Buna nazaran gelecek 20 yılda nüfus artacak lakin nüfusun artış oranı azalacak. 2040 yılında 1,4 milyar insanın dünya nüfusuna eklenesi ve global nüfusun 9,2 milyara ulaşması bekleniyor.
Çalışan nüfus oranının bugünkü yüzde 64’ten yüzde 59’a yükselmesi, 65 yaş üstü nüfusun artması, orta sınıf ve fakir nüfusların birebir oranda kalması ve kentleşme oranının yükselmesi bekleniyor. 2020’de yüzde 18,8 düzeyinde olan 65 yaş üstü nüfusun, 2040’ta yüzde 26’ya ulaşacağı kestirim ediliyor.
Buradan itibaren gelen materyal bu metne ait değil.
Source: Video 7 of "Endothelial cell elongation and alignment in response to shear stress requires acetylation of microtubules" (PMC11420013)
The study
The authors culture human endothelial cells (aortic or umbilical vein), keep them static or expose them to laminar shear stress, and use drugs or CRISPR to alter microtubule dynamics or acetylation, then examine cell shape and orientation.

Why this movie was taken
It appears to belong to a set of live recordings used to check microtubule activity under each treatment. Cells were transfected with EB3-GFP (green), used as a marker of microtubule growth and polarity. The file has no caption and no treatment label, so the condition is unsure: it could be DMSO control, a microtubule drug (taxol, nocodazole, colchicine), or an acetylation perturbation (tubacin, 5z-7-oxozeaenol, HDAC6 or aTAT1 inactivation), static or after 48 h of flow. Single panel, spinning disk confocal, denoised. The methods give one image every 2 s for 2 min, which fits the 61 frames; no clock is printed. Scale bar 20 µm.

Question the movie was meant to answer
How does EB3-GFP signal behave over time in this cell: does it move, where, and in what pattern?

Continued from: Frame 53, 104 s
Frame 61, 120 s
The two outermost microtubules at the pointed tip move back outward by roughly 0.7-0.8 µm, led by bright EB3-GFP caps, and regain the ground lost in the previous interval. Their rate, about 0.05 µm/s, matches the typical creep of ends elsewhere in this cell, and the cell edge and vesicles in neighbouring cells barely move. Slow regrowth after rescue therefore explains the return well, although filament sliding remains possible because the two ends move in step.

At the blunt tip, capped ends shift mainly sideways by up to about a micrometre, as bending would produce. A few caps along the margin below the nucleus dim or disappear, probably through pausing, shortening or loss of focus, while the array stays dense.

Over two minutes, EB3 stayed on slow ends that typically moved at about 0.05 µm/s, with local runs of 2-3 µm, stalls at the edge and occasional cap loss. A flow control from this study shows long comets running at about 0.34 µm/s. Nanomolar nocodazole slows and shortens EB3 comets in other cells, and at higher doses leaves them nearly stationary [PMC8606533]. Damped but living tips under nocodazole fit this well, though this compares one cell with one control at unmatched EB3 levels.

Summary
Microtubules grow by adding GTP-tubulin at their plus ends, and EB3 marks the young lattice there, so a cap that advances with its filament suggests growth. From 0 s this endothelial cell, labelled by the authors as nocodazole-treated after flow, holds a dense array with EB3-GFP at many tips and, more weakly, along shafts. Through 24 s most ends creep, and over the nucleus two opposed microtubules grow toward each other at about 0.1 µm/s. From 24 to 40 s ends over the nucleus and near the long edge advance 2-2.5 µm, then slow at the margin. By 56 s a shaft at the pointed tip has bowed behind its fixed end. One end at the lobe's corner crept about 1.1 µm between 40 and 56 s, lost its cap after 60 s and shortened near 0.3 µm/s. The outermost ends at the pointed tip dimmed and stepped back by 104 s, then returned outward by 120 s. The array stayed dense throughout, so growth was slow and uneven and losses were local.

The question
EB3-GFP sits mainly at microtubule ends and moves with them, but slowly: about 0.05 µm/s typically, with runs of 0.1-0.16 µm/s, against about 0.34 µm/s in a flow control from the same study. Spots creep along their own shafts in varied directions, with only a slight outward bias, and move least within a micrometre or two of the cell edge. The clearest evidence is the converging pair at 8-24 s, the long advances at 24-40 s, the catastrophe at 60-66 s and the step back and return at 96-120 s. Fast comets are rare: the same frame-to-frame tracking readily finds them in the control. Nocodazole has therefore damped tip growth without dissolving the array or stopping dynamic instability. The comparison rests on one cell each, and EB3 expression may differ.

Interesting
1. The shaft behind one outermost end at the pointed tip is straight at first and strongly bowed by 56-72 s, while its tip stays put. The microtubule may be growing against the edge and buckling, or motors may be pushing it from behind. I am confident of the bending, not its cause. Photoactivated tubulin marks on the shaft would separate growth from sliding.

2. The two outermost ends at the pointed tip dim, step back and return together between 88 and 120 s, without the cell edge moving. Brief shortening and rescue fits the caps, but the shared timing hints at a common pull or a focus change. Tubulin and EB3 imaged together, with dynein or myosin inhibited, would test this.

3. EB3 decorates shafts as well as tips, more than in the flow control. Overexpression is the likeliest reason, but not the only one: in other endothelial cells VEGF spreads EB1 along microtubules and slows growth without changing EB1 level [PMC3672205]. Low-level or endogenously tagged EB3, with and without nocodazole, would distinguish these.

Orta sınıfların gelirleri yükselirken fakir bölümün geliri düştüğü için gelir uçurumunun arttığı hatırlatılan raporda, gelecek 20 yılda yapay zeka ve teknolojinin orta sınıfa istihdam sağlayan birtakım işlerin yerine geçeceği ve orta sınıfın gelirinde azalma olacağı kestirimine de yer veriliyor.
Bayanların birinci çocuk doğurma yaşı ve ortalama çocuk doğurma oranı da 4,9’a düştü. Gelişmiş ülkelerde bu oran 3’ün altında. Bayan ve erkekler ortasında istihdam, siyasi hayata iştirak, eğitim, sıhhat hizmetlerine erişim üzere bahislerde en büyük uçurum ve adaletsiz dağılım, bayanların aleyhine Arap ülkelerinde görüldü.
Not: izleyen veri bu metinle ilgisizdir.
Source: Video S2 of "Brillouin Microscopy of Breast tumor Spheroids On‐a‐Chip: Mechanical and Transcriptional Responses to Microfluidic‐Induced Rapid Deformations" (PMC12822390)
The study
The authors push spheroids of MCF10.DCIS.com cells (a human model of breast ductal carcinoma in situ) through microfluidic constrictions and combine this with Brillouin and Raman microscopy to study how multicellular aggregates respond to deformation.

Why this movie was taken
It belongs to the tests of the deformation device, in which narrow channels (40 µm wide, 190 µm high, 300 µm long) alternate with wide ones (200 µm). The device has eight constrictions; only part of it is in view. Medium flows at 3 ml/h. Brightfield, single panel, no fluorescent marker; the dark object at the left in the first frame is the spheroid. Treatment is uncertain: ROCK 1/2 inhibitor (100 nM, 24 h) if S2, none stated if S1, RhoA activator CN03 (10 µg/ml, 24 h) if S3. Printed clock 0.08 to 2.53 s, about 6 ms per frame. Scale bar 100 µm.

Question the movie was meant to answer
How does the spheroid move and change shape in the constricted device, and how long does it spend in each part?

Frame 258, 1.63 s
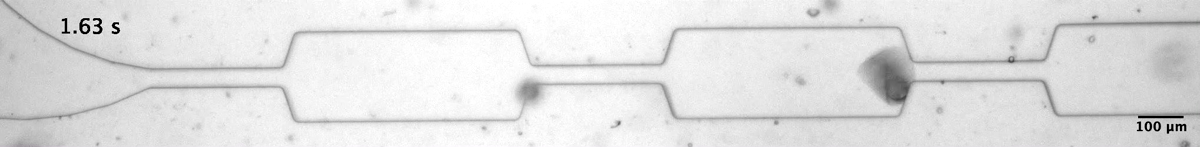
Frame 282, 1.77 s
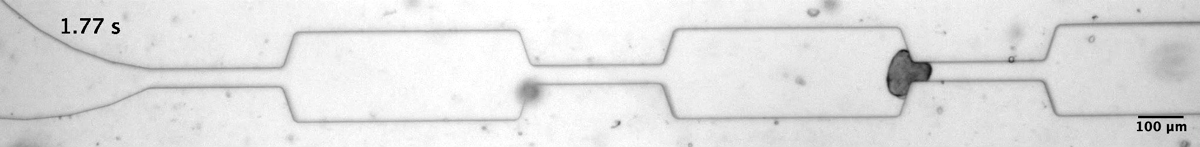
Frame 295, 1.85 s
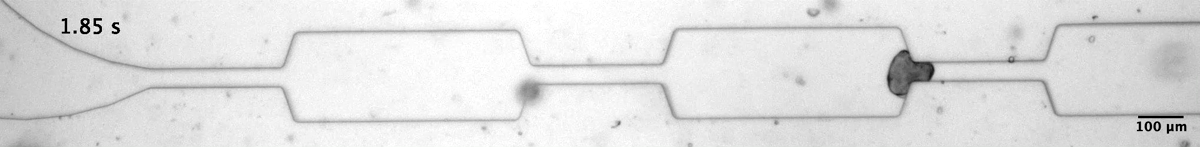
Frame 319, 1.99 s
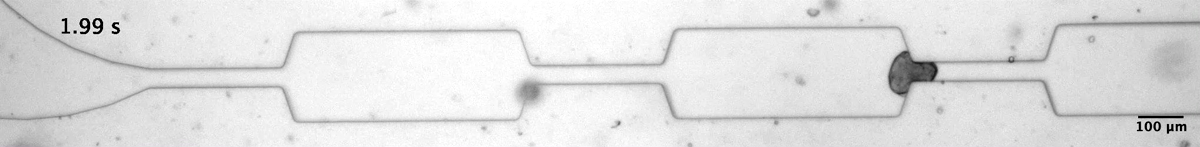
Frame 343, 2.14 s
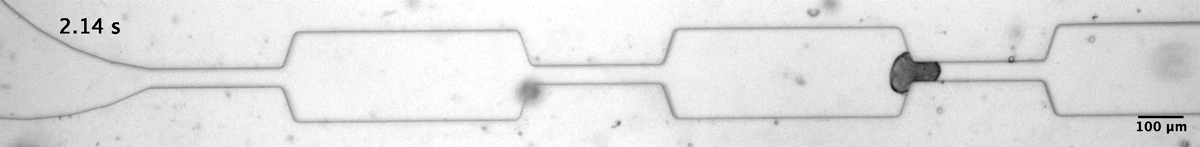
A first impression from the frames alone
The same spheroid passes one constriction in about 0.04 s, then jams for about 0.8 s at the next because it arrives turned. Seen: after the second constriction the cell mass leaves the axis, tilts (blurred at 1.63 s), and by 1.65 s lies with its roughly 115 µm side across the third mouth. It stalls there until about 2.46 s, whereas it met the second mouth lengthwise at about 65 µm wide and hardly slowed. Known: entry resistance depends on how much an object must narrow. Inference: residence time in serial constrictions is set partly by a history-dependent orientation, so a long stay need not mean stiffer tissue and a short one need not mean softening. Pressure and off-axis position also differed.

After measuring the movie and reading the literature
A stretched tumour ball jams when turned sideways
In one movie, a ball of tumour cells stretched by two narrow channels slipped into the second in a few hundredths of a second, but ended up sideways across the mouth of the third and was stuck there for about 0.8 seconds.

One sideways jam in six arrivals at a second or third mouth (three spheroids, three movies): that is the whole count. The tests that would show cause, many arrivals at matched width, a pressure record and faster frames, cannot be run here.

A spheroid that has passed one narrow channel comes out as a rod and has no time to round up. The paper stresses the benefit: spheroids jam at the first mouth, then, shape-adapted, move faster. This movie holds an exception.

The spheroid sits at C1 for at least 1.4 s. It crosses the wide chamber tilted 10° and 26 µm off axis, puts its nose into C2 and is inside in 2-3 frames. It brakes there, from about 40 to 8 mm/s, but does not stall. It leaves C2 as a rod, tilted 13° and 37 µm off axis. One frame later a sharp nose lies at the lower shoulder of C3 under a fan of blur; in the next the mass lies across the mouth, 131 µm wide, long axis 89° from the flow. So it arrived tilted and turned at the mouth. It creeps in for about 0.84 s and emerges as a rod again (149 by 58 µm). That the shoulder turned it is inferred from one blurred exposure.

For: approach speed was equal before C2 and C3, the wall ring in C3 lies beyond the jammed front, and about three frames are too few for rounding. The other five arrivals, all lengthwise, were quick.

Against: the wider face at C3 held for less time than C1, and at the same 98 µm width C1 still needed 1.43 s while C3 needed 0.16 s. Similar chamber tilts (10-11°) passed quickly. Travel inside C2 was faster than inside C3, so a pressure difference after the C1 jam stays possible. Width and tilt are therefore not sufficient, and entry time in general is not explained.

The paper's drug comparison uses C1 only, where spheroids arrive nearly round; this event does not touch it. It could touch later-channel data, but the 1X C3 bar looks too tight to hold even one such event, so it is probably rare. Whether it bears on the fifth-cycle rise is untested.

The paper plots transit by channel but does not mention a sideways jam in the passages read; Figs S2 and S5 were read as legends only. Nearest other paper opened, PMC11949850, covers spheroid entry at a constriction without sideways arrival. What remains new is one well-seen event and a modest suggestion: record pose at C2 and C3 and show single values.

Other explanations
1. Pressure or flow differed between C2 and C3 (about 15% as main cause): SEEN against, equal approach speeds within about 10%. For: pressure stored upstream during the C1 jam may have helped C2; speed inside C2 (22-43 px/frame) exceeded that inside C3 after release (15-24). Pressure was not recorded, so it stays open.
2. Debris or a defect narrowing C3 (about 5%): a small ring at about x = 1011 lies beyond the jammed front (925-959) and was later passed at 15-24 px/frame. Unseen defects in depth are not tested.
3. Regained roundness or stiffness between C2 and C3 (about 3%): about 3 frames apart, still a rod at 257; the paper gives 10-20 s for rounding.
4. Splice or repeated frames (about 2%): consecutive differences are nonzero in frames sampled up to 291 (the printout of a check stops there); the clock and creep continue smoothly after.
5. Shape or turning in the unseen vertical direction: not testable from one view.

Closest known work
Nearest opened: PMC12822390 (source). Same: device, rod shape after C1, transit by channel. Left as new: one spheroid lying sideways across C3 for 0.84 s.
PMC11949850 (opened, keyword passages): ovarian cancer spheroids at a constriction, entry time, asymmetric cell flows, slow recovery; no serial mouths or sideways arrival in the passages read.
PMC6592940 (opened; keyword search returned little): microgels clogging multiple constrictions; no orientation passage found, paper not read in full.
PMC13197843 (opened by keyword, no match): tumour clusters at bifurcations, dissociation.
Abstract only: PMC7870973 (particle shape and clogging, rigid grains), PMC8032800 (capsules in a constricted capillary).
In 10 searches of titles and abstracts I found none on a spheroid stretched by one constriction and jammed sideways at the next; work outside the open collection was not searched.

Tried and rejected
Width alone as predictor: rejected (98 µm: 1.43 s left at C1, 0.16 s at C3). Chamber tilt alone: not predictive (10-11° also passed). Lower arrival flow: not supported by approach speed. Ring or blob as obstruction: rejected on position. Automatic wall finding in the chambers of s001 and s004 failed, so its offsets there are not used; the rough values quoted come from centroids against channel centres. Trap movies give no test of serial mouths.

Asya ülkelerindeki ekonomik büyümenin 2030’lar uzunluğu da devam edeceği varsayımına yer verilen raporda, bu büyümenin suratının yavaşlayacağı ve muhtemelen 2040’ta hâlâ ABD ve Avrupa’daki sayılara ve ekonomik tesir gücüne erişemeyecekleri tabir ediliyor.
GLOBAL BAĞLANTI ARAÇLARININ GELİŞMESİ TOPLUMLARI BÖLDÜ
Teknoloji, ticaret ve insan hareketliliği sebebiyle global çapta bağlantının büyük oranda arttığı son devirde, farklı kümeler ortasındaki tansiyonun arttığı ve daha fazla bölünmüş toplumla karşılaşıldığı yazıyor.
2018’de internete erişimi olan 10 milyar aygıtın kullanıldığını, 2025’te bu sayının 64 milyara çıkacağını ve sonuç olarak toplumlar ortasındaki farklılık ve bölünmenin artabileceği de raporda söz ediliyor.